* _Work request_:
Omit the pictures and return exactly the stretch of the material below from the line with "How do the ISVs, their" through the line with "The dorsal branches".
+++ Input data
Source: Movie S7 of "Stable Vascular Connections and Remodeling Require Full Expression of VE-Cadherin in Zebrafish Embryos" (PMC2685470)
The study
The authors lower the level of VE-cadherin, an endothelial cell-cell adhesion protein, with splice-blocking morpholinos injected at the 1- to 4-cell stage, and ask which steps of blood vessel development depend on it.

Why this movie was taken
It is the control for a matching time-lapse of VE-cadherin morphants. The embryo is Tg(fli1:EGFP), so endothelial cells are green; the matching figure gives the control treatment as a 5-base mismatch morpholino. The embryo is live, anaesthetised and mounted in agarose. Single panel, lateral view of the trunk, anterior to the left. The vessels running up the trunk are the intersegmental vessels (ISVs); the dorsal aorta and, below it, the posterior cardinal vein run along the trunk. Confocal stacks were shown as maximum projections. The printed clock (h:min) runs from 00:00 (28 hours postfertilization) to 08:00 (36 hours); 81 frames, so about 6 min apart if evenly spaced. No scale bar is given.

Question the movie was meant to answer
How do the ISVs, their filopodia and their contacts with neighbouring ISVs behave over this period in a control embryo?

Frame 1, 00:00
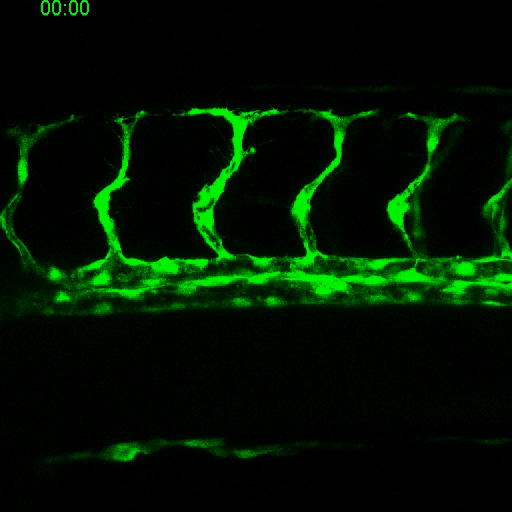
Endothelial cells are building the trunk's segmental circulation. Intersegmental vessels (ISVs) sprout from the dorsal aorta and climb between the somites, each led by a tip cell that explores with actin-based filopodia while stalk cells keep the sprout joined to the aorta. In zebrafish generally, the tip cells then branch forward and backward over the neural tube and join their neighbours, forming the dorsal longitudinal anastomotic vessel (DLAV). Where filopodia meet, VE-cadherin normally gathers into new junctions; contact is thought to quiet protrusion and precede a continuous lumen. This mismatch-morpholino embryo should retain VE-cadherin, so it sets the baseline for how contacts form and whether they last.

At 28 hpf the climb is essentially over and joining has begun. The ISVs are rooted in the aorta and most end in T-shaped dorsal branches. Fine processes nearly bridge some neighbours, while clearer gaps remain elsewhere, notably around the thinner ISV second from the anterior. Filopodia still project from the branches and from the shafts, so the cells remain exploratory. Dark slits within some ISVs could be early lumen or spaces between overlapping cells; fli1:EGFP fills endothelial cells and marks neither junctions nor flow, so touching processes need not yet be adherent.

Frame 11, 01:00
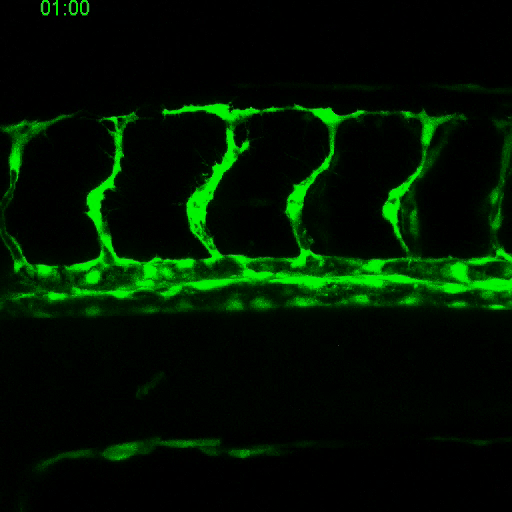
The dorsal branches have turned exploratory contacts into cellular bridges, but not at the same pace everywhere. Between the third and fourth ISVs the last small gap closed within about 12 minutes and the link has since held as a continuous strand. The fourth and fifth extended branches toward each other, met at about 00:30, and stay joined by a thinner strand. Cell body probably flows along the pioneering filopodia, with VE-cadherin stabilising the contact, though cytoplasmic EGFP cannot show junctions. The third ISV's forward branch has thickened while the shaft just below its junction has narrowed, so cytoplasm or a cell is probably shifting dorsally. Its gap to the small-branched second ISV persists, crossed at most by a faint process.

Contact has not silenced the rest of the vessel: short-lived filopodia still probe from the shafts, and the third ISV's side protrusion sends fine processes dorsally. That vessel's mid-shaft slit has broken into small gaps, arguing against a stable lumen there, whereas the first ISV's lower shaft shows two thin walls around a long slit, a better lumen candidate. Behind the third ISV's base, a stalk has appeared across the aorta, possibly rising from the vein.

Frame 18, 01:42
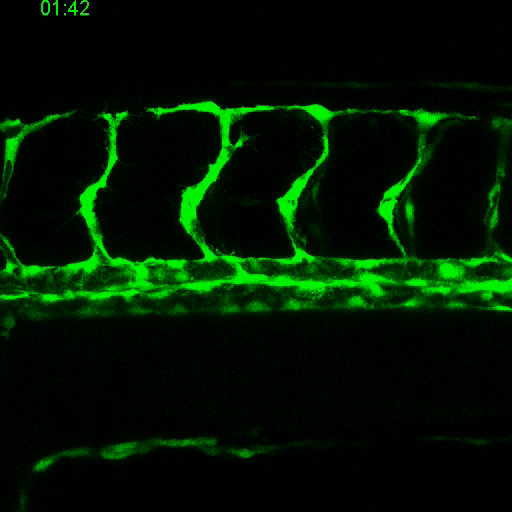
The endothelial cells are keeping the posterior DLAV links while the anterior gap closes slowly. The third-to-fourth strand and the thin fourth-to-fifth strand both stay continuous. The fifth ISV's bulky upper cell mass has moved from the shaft into the dorsal junction, leaving the neck thinner, and its posterior branch has lengthened toward the next vessel. Probably a cell body or nucleus is moving into the future DLAV.

The second ISV made a failed reach: at about 01:12 its rear branch ran a thin process across most of the gap to the third, then withdrew it within about 12 minutes, leaving stubby branches. The third's forward branch crept on, so the gap's net narrowing, by roughly a third, comes mainly from its side. The third vessel's neck has refilled, so its narrowing was transient.

Filopodia come and go on the shafts. The third ISV's ragged mid-shaft edge has smoothed, and a fine process from its side protrusion now reaches the DLAV in most frames, so a second contact is starting there. Behind this vessel's base, fine processes rise from the aortic roof beside the stalk, probably the tip of a venous sprout. In zebrafish these leave the vein at about 30 to 32 hpf (PMC6737902).

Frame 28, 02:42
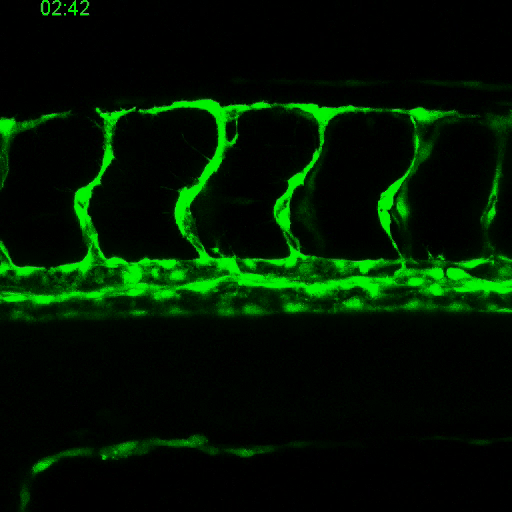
The endothelial cells have converted one exploratory protrusion into a lasting contact and are closing the anterior DLAV gap. The thin process joining the third ISV's side protrusion to the DLAV has thickened and persisted, so it now closes a small loop beside the parent shaft. The loop probably reflects adhesion between cells of the same vessel, though the projection could hide a separation in depth.

The second ISV supplies much of the final reach to the third. At about 02:24 a faint thread across the gap filled within one frame interval, and only a hairline break now separates the two branches. Its anterior gap to the first remains open. The fourth-to-fifth link has thickened, consistent with cytoplasm filling an established bridge.

Long filopodia still extend from the third shaft, so joining has not silenced it. The fourth ISV's mid-shaft slit has become clearer and lasted several frames, perhaps early lumen or a space between cells. At the third ISV's base, the sprout from the stalk across the aorta has thickened and keeps probing along the roof beside the shaft. Similar fine processes now rise from the posterior aortic roof, behind the fifth ISV; their vessel of origin is unclear.

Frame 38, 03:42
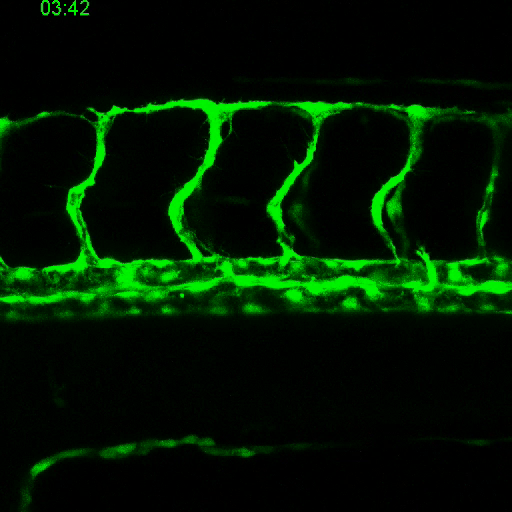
The endothelial cells have joined the second ISV to the third and then to the first. The second ISV's posterior branch met the third's tip within about 6 minutes, and the link has since stayed continuous. On its anterior side, the second ISV's filopodia reached forward while the first's branch extended back; since about 03:20 they appear to touch through a thin strand, although adhesion is unproven.

Behind the fifth ISV, the fine processes on the aortic roof now look like the tip of a venous sprout: a thick stalk rises across the aorta from near the vein, with filopodia at its end. It follows the sprout already present behind the third ISV's base, whose fine strand now runs up along that vessel's rear flank. In zebrafish, such secondary sprouts leave the posterior cardinal vein around this age and become venous ISVs or lymphatic precursors.

The second ISV's lower shaft has begun to resolve into two walls around a narrow dark slit, since about 03:00, perhaps an opening lumen. The fourth's mid-shaft slit has largely disappeared, so that space was not stable. The third's side loop persists, and its shaft still extends transient filopodia.

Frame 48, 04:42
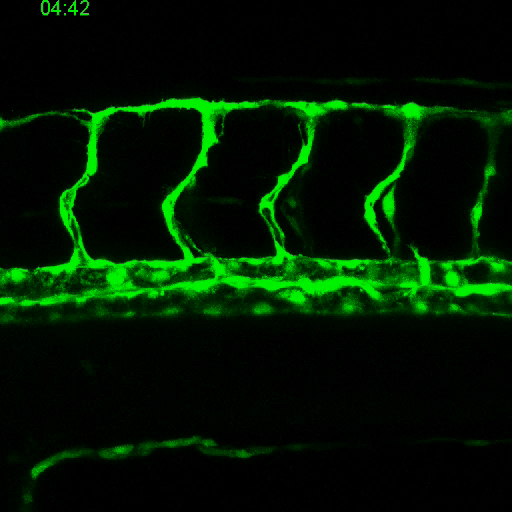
The ISV walls are separating further, probably early lumen formation. In the second ISV, the slit that was narrow and confined to the lower shaft has widened and spread up past the mid-shaft bend. The fourth's slit, faint and variable during the interval, is now a distinct split above the aorta, so the case for a lumen there strengthens again. Cells lying side by side could look the same, and no flow is visible.

The DLAV links all hold. The first ISV's shaft has left the view, but the thin strand from its branch persists and forks where it meets the second ISV, which favours a real attachment. The fourth ISV sent fine processes dorsally from its upper shaft, and one has thickened until it appears to close a narrow side loop with the DLAV, much as the third's did. The third's loop has meanwhile thinned, and its lower attachment looks tenuous, so such self-contacts may not last.

The posterior sprout has barely advanced. At the third ISV's base, the strand from the stalk over the aorta has become a continuous line against the vessel's rear flank, so this first venous sprout has probably made contact.

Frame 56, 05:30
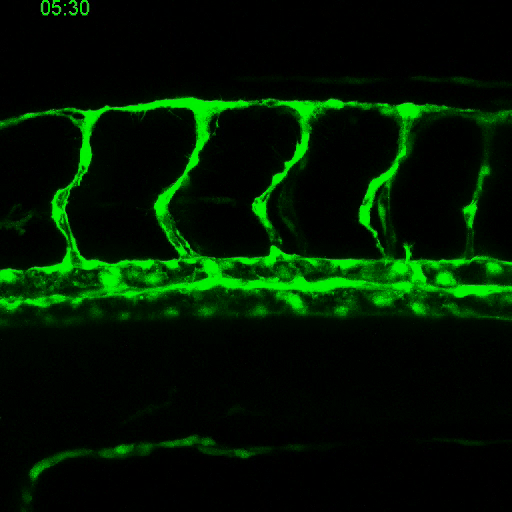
The endothelial cells are keeping the links between vessels while shrinking the contacts a vessel made with itself. The first-to-second DLAV strand has thickened and still forks at the second ISV. Meanwhile the fourth's side loop has been drawn back into its shaft, and the third's has narrowed to a small ring, its outer strand thin and beaded and its lower attachment faint. Bridges that carry cell body from two vessels are probably reinforced by junctions, while self-contacts are retracted or absorbed.

Wall separation remains uneven. The second ISV's long slit persists up to its bulky upper cell, supporting a lumen there. The third's lower shaft now shows several parallel edges, either an opening lumen or the presumed venous strand lying closer against it. The fourth's slit has gone again, its lower shaft narrowing to a faint strand above a cone on the aorta. In other zebrafish embryos, ISVs losing their aortic connection also thin to a membrane strand, collapse and reconnect (PMC6737902), so an unstable root is as likely as a closing lumen.

Fine filopodia still hang from the DLAV, so protrusion continues beside joined vessels. The posterior sprout's forked tip keeps probing near the fifth ISV's base without net advance.

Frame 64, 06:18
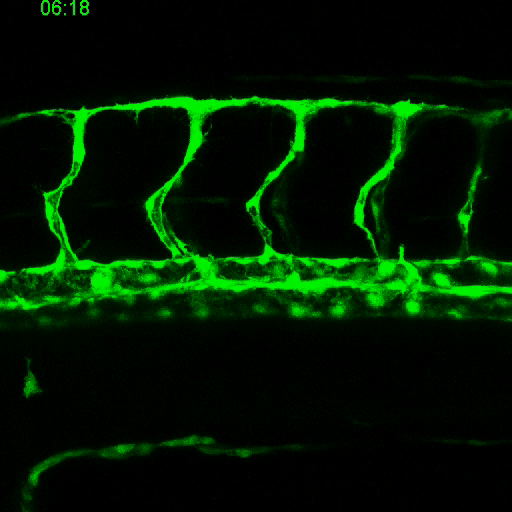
The ISVs are still opening along their lower shafts, while the DLAV links hold without a visible break. In the third ISV, dark clefts between its parallel edges have lengthened from near the aorta toward the mid-shaft bend, and the second's long split persists. The fourth's lower shaft has again widened into thin walls around a gap since about 06:00, so the closure was reversible. Lumens probably open and collapse before flow stabilises them, although no flow is visible. The fourth's upper cell body has meanwhile gathered into a bulky segment below the DLAV with an abrupt lower edge.

The third ISV now appears to stand on two feet, one on the aorta and one continuous with the stalk from the vein, so one cleft may separate two strands. In other embryos most ISVs pass through such a three-way connection, whether they end as artery or vein (PMC6737902). The posterior sprout's fork has reduced to one spike without net advance.

The third's side ring has broken down to a short process on the shaft, and a DLAV filopodium lengthened and shortened within minutes, so stable links still coexist with protrusion. Separate branched cells near the second ISV and over the yolk change shape and position rapidly; they are probably fli1-expressing myeloid cells, not vessel sprouts.

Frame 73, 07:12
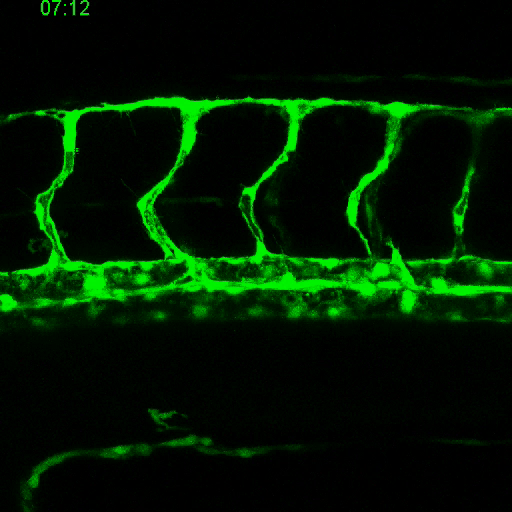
The ISVs' split regions are extending, strengthening the case for lumen formation. In the second ISV, the wider, thin-walled stretch beneath the bulky upper cell has grown dorsally, and the sharp drop in EGFP at its top has climbed by about a tenth of the vessel's height since 06:18. A moving edge suggests that the bulky cell is being thinned or hollowed from below, more than a fixed boundary between cells. The fourth's lower shaft has stayed open and its gap now runs from the mid-shaft bend almost to its aortic cone. The third's has broadened with a mottled interior, so one tube cannot be told from two overlapping strands; its base remains continuous with the stalk over the aorta. No flow is visible.

The posterior sprout stalled for most of the interval, then thickened and leaned toward the fifth ISV's base, probably as cell body entered it; contact is not clear.

The DLAV links hold while thin filopodia still extend from the DLAV and the third's bend. The third's last self-contact remnant was absorbed by about 06:50. Ragged processes appeared briefly along the second ISV as a wandering cell reached it, then vanished, suggesting myeloid contact rather than sprouting.

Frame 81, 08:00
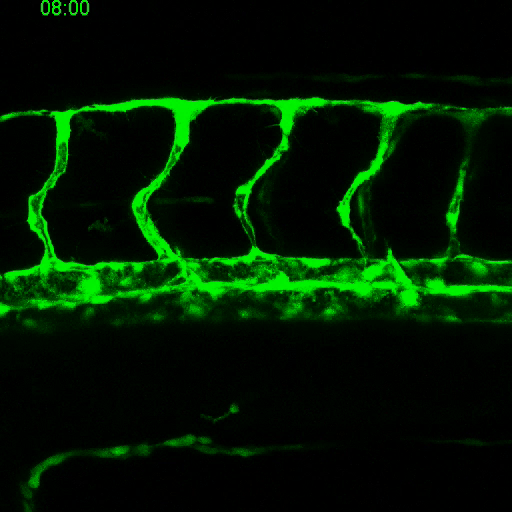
The endothelial cells are extending the thin-walled part of the second ISV dorsally, probably as its lumen expands. The wide region has advanced further into what was the bulky upper cell, with the EGFP drop still climbing at its top. The fourth's lower split persists while its neck narrows below the DLAV and a short side process appears. The third has opened a fine slit above its bend, but its mottled lower shaft has filled in, so cell rearrangement or strand overlap remains possible.

The posterior sprout has narrowed to a spike without clear contact with the fifth ISV. The two prongs joining the first ISV's branch to the second have drawn together, leaving only small openings. A wandering cell passed the second ISV's base without leaving a branch, supporting a myeloid identity.

Over eight hours, this control's DLAV links, once firmly formed, lasted and most thickened, while self-contacts regressed. Filopodia beside the second and third ISVs became sparser, from about eight detectable per frame in the first two hours to two or three between 04:00 and 07:00, but never stopped, and fresh ones still appear along the DLAV. This suggests adhesion stabilises contacts without silencing whole vessels. Junctions and flow remain unseen.

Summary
++++++
* _Solution to this exercise_:
How do the ISVs, their filopodia and their contacts with neighbouring ISVs behave over this period in a control embryo?

Frame 1, 00:00
Endothelial cells are building the trunk's segmental circulation. Intersegmental vessels (ISVs) sprout from the dorsal aorta and climb between the somites, each led by a tip cell that explores with actin-based filopodia while stalk cells keep the sprout joined to the aorta. In zebrafish generally, the tip cells then branch forward and backward over the neural tube and join their neighbours, forming the dorsal longitudinal anastomotic vessel (DLAV). Where filopodia meet, VE-cadherin normally gathers into new junctions; contact is thought to quiet protrusion and precede a continuous lumen. This mismatch-morpholino embryo should retain VE-cadherin, so it sets the baseline for how contacts form and whether they last.

At 28 hpf the climb is essentially over and joining has begun. The ISVs are rooted in the aorta and most end in T-shaped dorsal branches. Fine processes nearly bridge some neighbours, while clearer gaps remain elsewhere, notably around the thinner ISV second from the anterior. Filopodia still project from the branches and from the shafts, so the cells remain exploratory. Dark slits within some ISVs could be early lumen or spaces between overlapping cells; fli1:EGFP fills endothelial cells and marks neither junctions nor flow, so touching processes need not yet be adherent.

Frame 11, 01:00
The dorsal branches have turned exploratory contacts into cellular bridges, but not at the same pace everywhere. Between the third and fourth ISVs the last small gap closed within about 12 minutes and the link has since held as a continuous strand. The fourth and fifth extended branches toward each other, met at about 00:30, and stay joined by a thinner strand. Cell body probably flows along the pioneering filopodia, with VE-cadherin stabilising the contact, though cytoplasmic EGFP cannot show junctions. The third ISV's forward branch has thickened while the shaft just below its junction has narrowed, so cytoplasm or a cell is probably shifting dorsally. Its gap to the small-branched second ISV persists, crossed at most by a faint process.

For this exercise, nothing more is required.